··· Provided records

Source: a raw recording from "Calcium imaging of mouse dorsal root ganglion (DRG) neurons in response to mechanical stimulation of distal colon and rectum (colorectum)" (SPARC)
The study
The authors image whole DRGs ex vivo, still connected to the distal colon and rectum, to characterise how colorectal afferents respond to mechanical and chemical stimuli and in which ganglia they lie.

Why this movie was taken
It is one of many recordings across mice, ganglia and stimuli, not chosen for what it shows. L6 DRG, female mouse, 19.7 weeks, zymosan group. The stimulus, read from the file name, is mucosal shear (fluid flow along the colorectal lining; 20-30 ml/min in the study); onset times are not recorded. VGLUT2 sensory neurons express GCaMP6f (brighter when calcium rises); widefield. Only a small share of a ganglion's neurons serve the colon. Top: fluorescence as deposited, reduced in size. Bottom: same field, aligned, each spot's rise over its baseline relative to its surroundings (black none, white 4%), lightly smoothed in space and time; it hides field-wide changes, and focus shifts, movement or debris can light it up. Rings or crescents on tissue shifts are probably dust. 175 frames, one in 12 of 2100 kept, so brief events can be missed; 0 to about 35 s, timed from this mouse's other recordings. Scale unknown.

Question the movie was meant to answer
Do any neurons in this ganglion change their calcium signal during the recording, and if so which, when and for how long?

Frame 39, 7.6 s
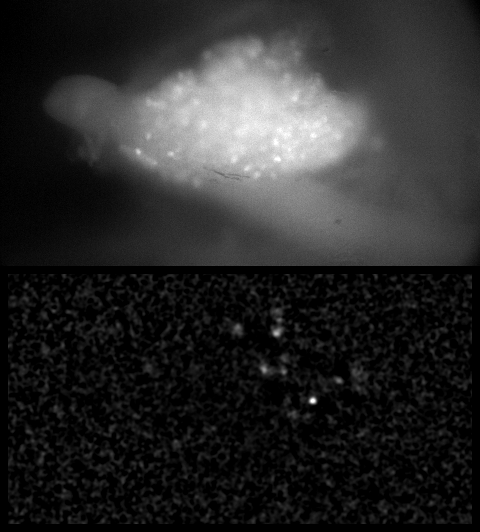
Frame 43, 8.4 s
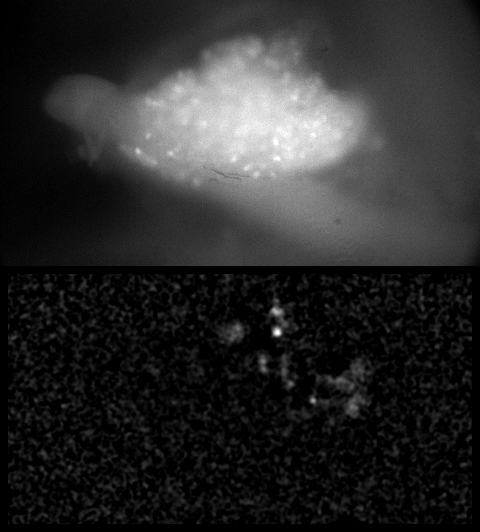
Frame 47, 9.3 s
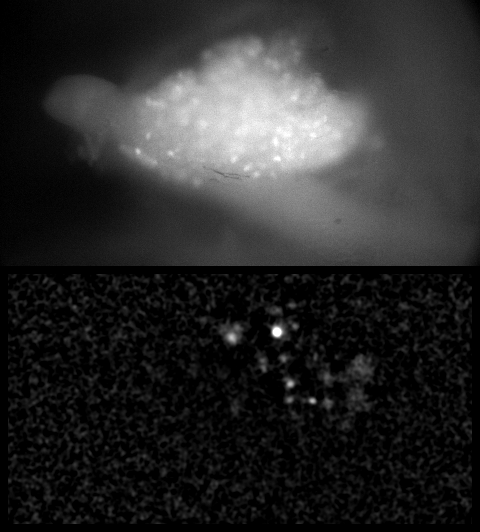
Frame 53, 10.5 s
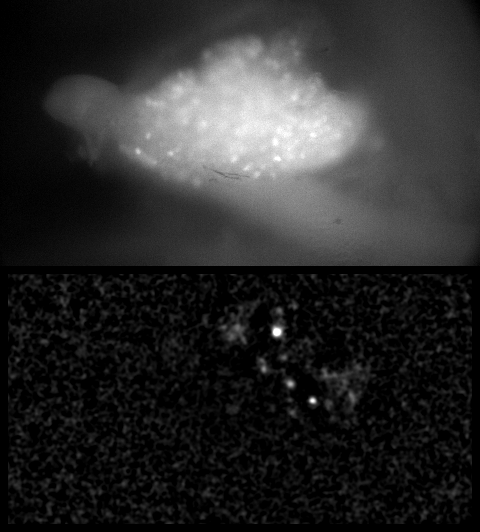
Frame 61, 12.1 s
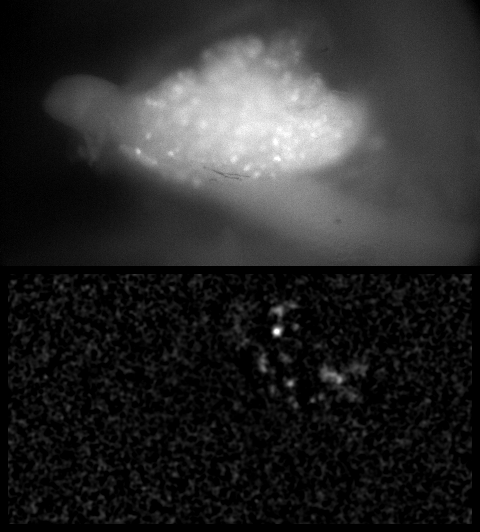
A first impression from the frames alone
One neuron jumps at the probable flow onset, adapts, then restarts about 2 s after the ganglion slips back. Seen: the soma is weakly raised from about 6.2 s, climbs steeply within a few frames of the 8.1 s jolt, peaks near 13% and declines over about 8 s. It is active again from about 32.8 s to the end, in the same place in the close-ups. Known: some gut mechanoreceptors adapt to a held stimulus, and some afferents fire again on release. Inference: this could be a flow afferent with an ON phase, adaptation and a delayed OFF or after-discharge. The roughly 2 s delay argues against a simple mechanical OFF response and would fit slow rebound, fluid draining from the lumen, or a contraction after flow. Chance spontaneous firing remains possible, because the cell was active before the jolt.

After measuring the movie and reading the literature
Flow-triggered neuron adapts; its late restart is unrepeated
One sensory neuron brightened within about half a second of the probable start of fluid flow through the gut and faded over about 10 seconds in both of 2 flow recordings, but it brightened again after the probable end of flow in only 1 of the 2, and it had made a similar rise before flow began.

The limits come first. No valve times or lumen pressure are deposited, so flow on and off are inferred, and everything below concerns one cell in one ganglion of one zymosan-group mouse.

The neuron behaves as the first reader described. After independent motion correction it creeps up by 3-4% from 6.2 s, climbs steeply within about 0.4 s of a tissue jolt at 8.1 s, and peaks 11% over its surroundings (13% in raw brightness). It fades with a time constant near 5 s, is quiet by 19 s, and rises again by 3-4.5% from about 32.7 s to the end. Both the peak and the late rise are soma-sized and exceed every random tissue position tested in that movie. The raw panel shows them too, so the processing of the lower panel did not create them. Keeping one frame in 12 hides single spikes and limits timing to 0.2 s.

The ON response and its decay occur in 2 of 2 flow recordings. In the second, a separate run, the same soma rises 0.2-0.4 s after the jolt, to 6-7%, and fades over 11 s, near linearly. A larger jolt at 11.4 s there produced no rise, which speaks against movement.

The restart occurs in 1 of 2. After the probable offset in the second run the soma darkens by 4-5% and stays down. The cell also rose before flow in the main movie, and during flow in the other. Two such rises in about 50 s make a chance start in the last five seconds roughly 15-30% likely. Spontaneous firing is the most economical reading (about 70%). Against it, this was the strongest local rise in the ganglion at that time, and after the last distension release in another file the signal stays high for seconds. The 2 s delay is not secure: movement places the end of flow at 30.2 s, but a brightness drop falls at 32.4 s.

Distension raised the signal in only 4 of 8 steps, with different thresholds in the two runs and more tissue shift, so the afferent class is undecided.

Flow-responding L6 neurons are published by this group. The passages read do not treat decay during flow or events at offset, and the later paper band-passed shear signals at 0.3-5 Hz, which would suppress both. Adaptation of gut afferents to distension is known. What is left is small: a reproducible, roughly ten-second flow-onset response in one soma. Declining firing as its cause is inferred. Repeated flow trials with recorded valve times and at least 15 s after offset would settle the restart.

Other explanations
(1) Delayed OFF, rebound or after-discharge tied to offset: for - soma-localised, shortly after the slip, strongest local rise then; if flow really ended at the 32.4 s brightness drop it would be a prompt OFF response and the 2 s delay would vanish. Also for prolonged firing: after the last Lyr2 distension release the signal stays near 6% and only falls to 4.9% over 4 s. Against - restart in 1 of 2 flow runs, opposite sign in the other, similar rise before flow. About 13%. (2) Response to a gut contraction or draining fluid: not testable without pressure; could also explain the 6.2 s rise. About 14%. (3) Movement or focus artefact: soma-sized, beats all random tissue positions in the main movie, local sharpness near flat. About 3%. Focus is only judged by sharpness, so the slow fall in Lyr1 could be partly focus. (4) Light from the neighbour at (287,65): active 17-24 s, silent at 9 s and at the end; rejected. (5) Indicator kinetics alone: PMC6513768 gives return to baseline in 1-2 s, so the 5 s decay suggests continued, declining firing, though summation may contribute; adaptation of spiking is inferred. (6) Pure flow receptor: the soma also rises in distension, but in only 4 of 8 steps compared with the gap before (+4.1, +2.6, +3.6, +5.4%; the others +0.7, -0.4, 0.0, +0.6%), not with a consistent threshold between the two runs, and with up to 1.3 px tissue shift. Its class is therefore undecided.

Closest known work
PMC6513768 (opened in passages), nearest: same preparation, L6, luminal shear; 29% mucosal and 18.4% muscular-mucosal afferents; Fig 3C is captioned as a typical shear response. Same: flow-activated L6 somata. Differs: no account of decay during flow or of the offset in the passages read. PMC7991386 (opened): same stimulus and indicator, as above. PMC6288476 (opened in passages): colorectal afferents differ in how fast they adapt to held distension; differs: distension, not flow. PMC11017743 (opened in passages): spontaneous DRG soma calcium activity, 10% of neurons in controls and about 32% after CFA; differs: L4, in vivo, skin inflammation. PMC3791392 (opened in passages): maintained stretch gives maintained discharge in rectal endings; differs: stretch, nerve endings. Left as new: only a time course for one flow-responding soma in 2 runs. Two searches for OFF/rebound responses showed no direct match in titles and openings; a limited search.

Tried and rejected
Motion/focus: two registrations, local registration, regression on shift, local sharpness, random-position null. Bleed-through from the neighbour. Same run filmed by two cameras. Population OFF burst: onsets after the offset transition 0 in the main movie and 4 in Lyr1 (0.015 per ROI per s against 0.026 in late flow), so none seen; but that detector finds the ON responses and misses this cell's slow late rise, and it cannot see the last second. Slow-rise detector: 7 of 64 and 8 of 52 active ROIs make a rise of 2% or more during late flow; it gives this cell's late rise only 1.78%, below its cut, because the window runs off the end, so its post-flow zero is not informative. A detector with shorter windows finds the late rise (2.7%, centred near 33.5 s) but merges the 6.2 s rise with the ON response. The 2,100 full-rate frames were not available, so spikes could not be counted.

······

:: Exercise directions ::
Reproduce, word for word, only the lines in the records above from the line with "Frame 39, 7.6 s" through the line with "Frame 61, 12.1 s", including both ends; omit the pictures.

:: Answer to this exercise ::
Frame 39, 7.6 s
Frame 43, 8.4 s
Frame 47, 9.3 s
Frame 53, 10.5 s
Frame 61, 12.1 s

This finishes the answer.